- **WORK ITEM**
What is needed is an exact copy of the lines from the one containing "The small rounded" through the last line of the entries below, both included.

(EXTRACTED RECORDS begins)

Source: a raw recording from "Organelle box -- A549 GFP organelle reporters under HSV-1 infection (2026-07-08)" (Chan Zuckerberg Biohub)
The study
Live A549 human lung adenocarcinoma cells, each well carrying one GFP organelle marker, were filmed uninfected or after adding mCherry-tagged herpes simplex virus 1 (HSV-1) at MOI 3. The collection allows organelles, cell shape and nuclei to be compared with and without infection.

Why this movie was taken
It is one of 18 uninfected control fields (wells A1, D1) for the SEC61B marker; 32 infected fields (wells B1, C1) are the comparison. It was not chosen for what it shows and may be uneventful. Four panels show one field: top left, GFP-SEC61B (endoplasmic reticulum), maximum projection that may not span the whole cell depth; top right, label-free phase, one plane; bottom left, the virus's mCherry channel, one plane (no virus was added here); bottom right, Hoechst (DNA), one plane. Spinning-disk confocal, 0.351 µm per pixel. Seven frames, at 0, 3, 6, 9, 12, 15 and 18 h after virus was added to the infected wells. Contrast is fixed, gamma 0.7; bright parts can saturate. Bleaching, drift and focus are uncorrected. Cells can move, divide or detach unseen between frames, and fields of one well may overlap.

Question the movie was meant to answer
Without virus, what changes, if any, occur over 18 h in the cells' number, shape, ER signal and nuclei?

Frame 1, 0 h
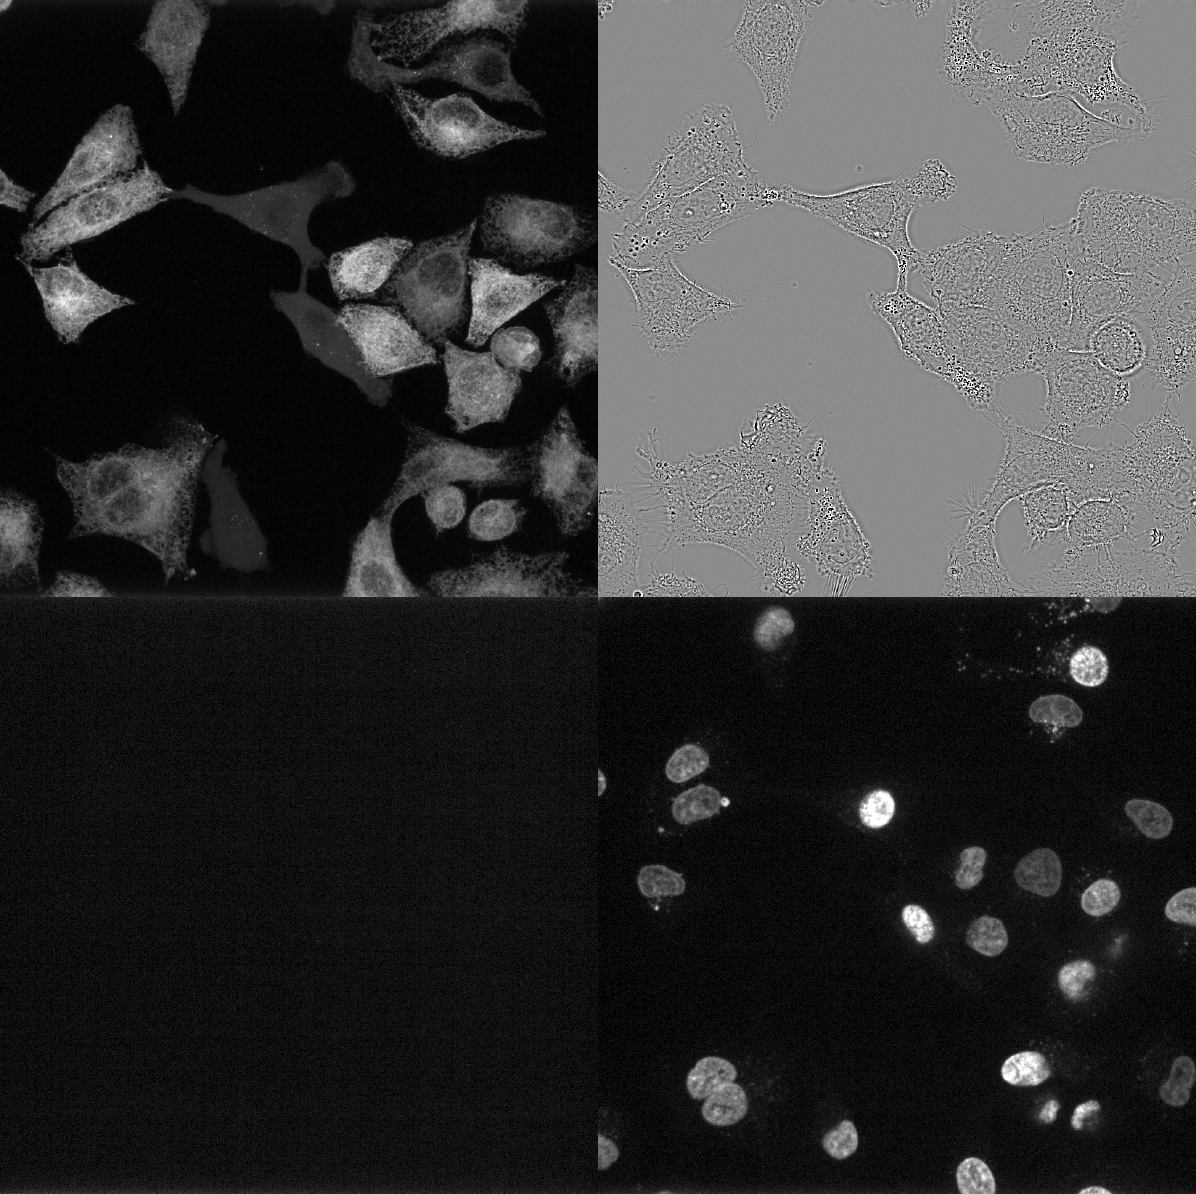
These A549 cells are epithelial tumour cells spreading and growing on a surface with open space. SEC61B is a tail-anchored subunit of the Sec61 translocon, the channel through which new secretory and membrane proteins enter the ER, so GFP-SEC61B outlines the ER sheets, tubules and nuclear envelope. With no virus added, the movie tests what growth, migration and division alone do to the features compared in infected wells.

At 0 h most cells are attached and spread, some alone and others in contact as loose islands. Their ER is dense around the nucleus and opens into a fine peripheral network, best seen in a large cell with two adjoining nuclei, probably binucleate. Three cells instead show weak, even GFP-channel signal with scattered puncta and no network; they probably lack the reporter and show autofluorescence, although their condition could also differ. Hoechst staining varies, and two of the brightest nuclei belong to these cells, so brightness alone does not measure DNA content.

The population is probably cycling: two small, rounded neighbours with compact nuclei look like recent daughters, and another rounded cell, its DNA blurred out of plane, could be entering or leaving mitosis. The mCherry channel shows only background, as expected.

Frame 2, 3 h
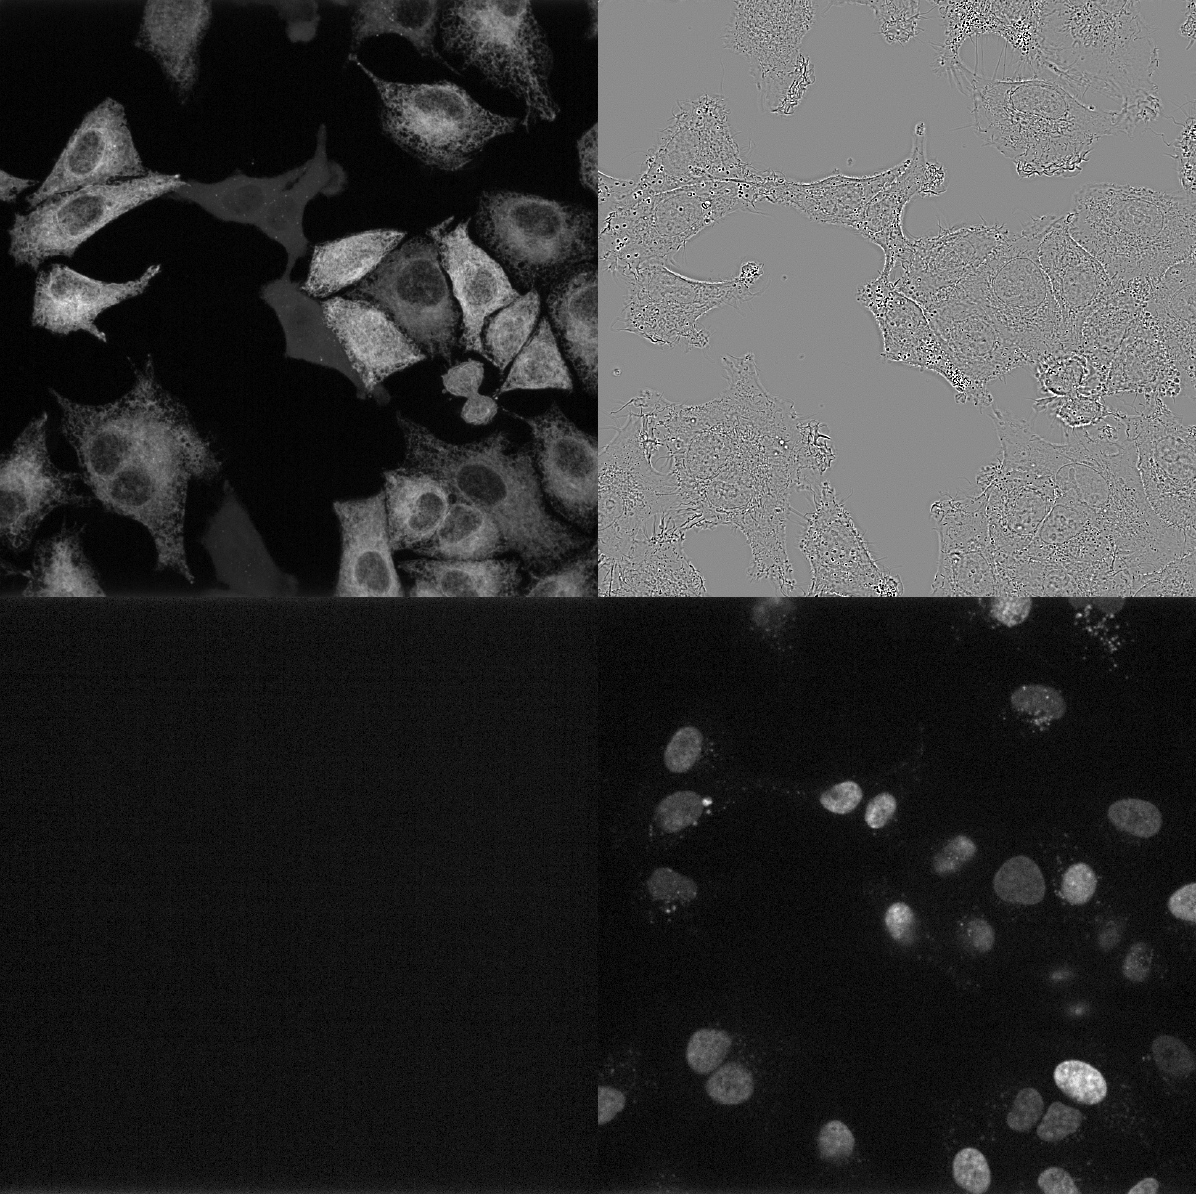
The uninfected population is actively dividing, with probably three divisions in 3 h. Beside the right-hand island, the rounded cell with out-of-plane DNA has apparently been replaced by two flattened cells with separate nuclei, so it was probably in mitosis at 0 h. Its polygonal neighbour has probably rounded and divided too: a pair joined at a narrow waist, with small compact DNA masses, now occupies its place, as in late cytokinesis, and both halves carry SEC61B-marked ER.

The upper reporter-weak cell had one very bright nucleus and now contains two of similar size. It probably went through mitosis, and a dark gap and a phase-visible edge run from its upper margin toward the nuclei, so cytokinesis may already be well advanced. This favours missing reporter over poor health. The dimming of its nuclei is no evidence by itself, because Hoechst fell across the population.

The small rounded pair has spread, with ER surrounding each nucleus, supporting recent daughters re-entering interphase. The large cell keeps two nuclei in one continuous ER, strengthening the binucleate reading. Other cells change shape and extend protrusions, as in migration. Sharper nuclear outlines in the ER across many cells may partly reflect focus; mCherry stays at background.

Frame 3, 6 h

(EXTRACTED RECORDS ends)

- **ANSWER TO THE EXERCISE**
The small rounded pair has spread, with ER surrounding each nucleus, supporting recent daughters re-entering interphase. The large cell keeps two nuclei in one continuous ER, strengthening the binucleate reading. Other cells change shape and extend protrusions, as in migration. Sharper nuclear outlines in the ER across many cells may partly reflect focus; mCherry stays at background.

Frame 3, 6 h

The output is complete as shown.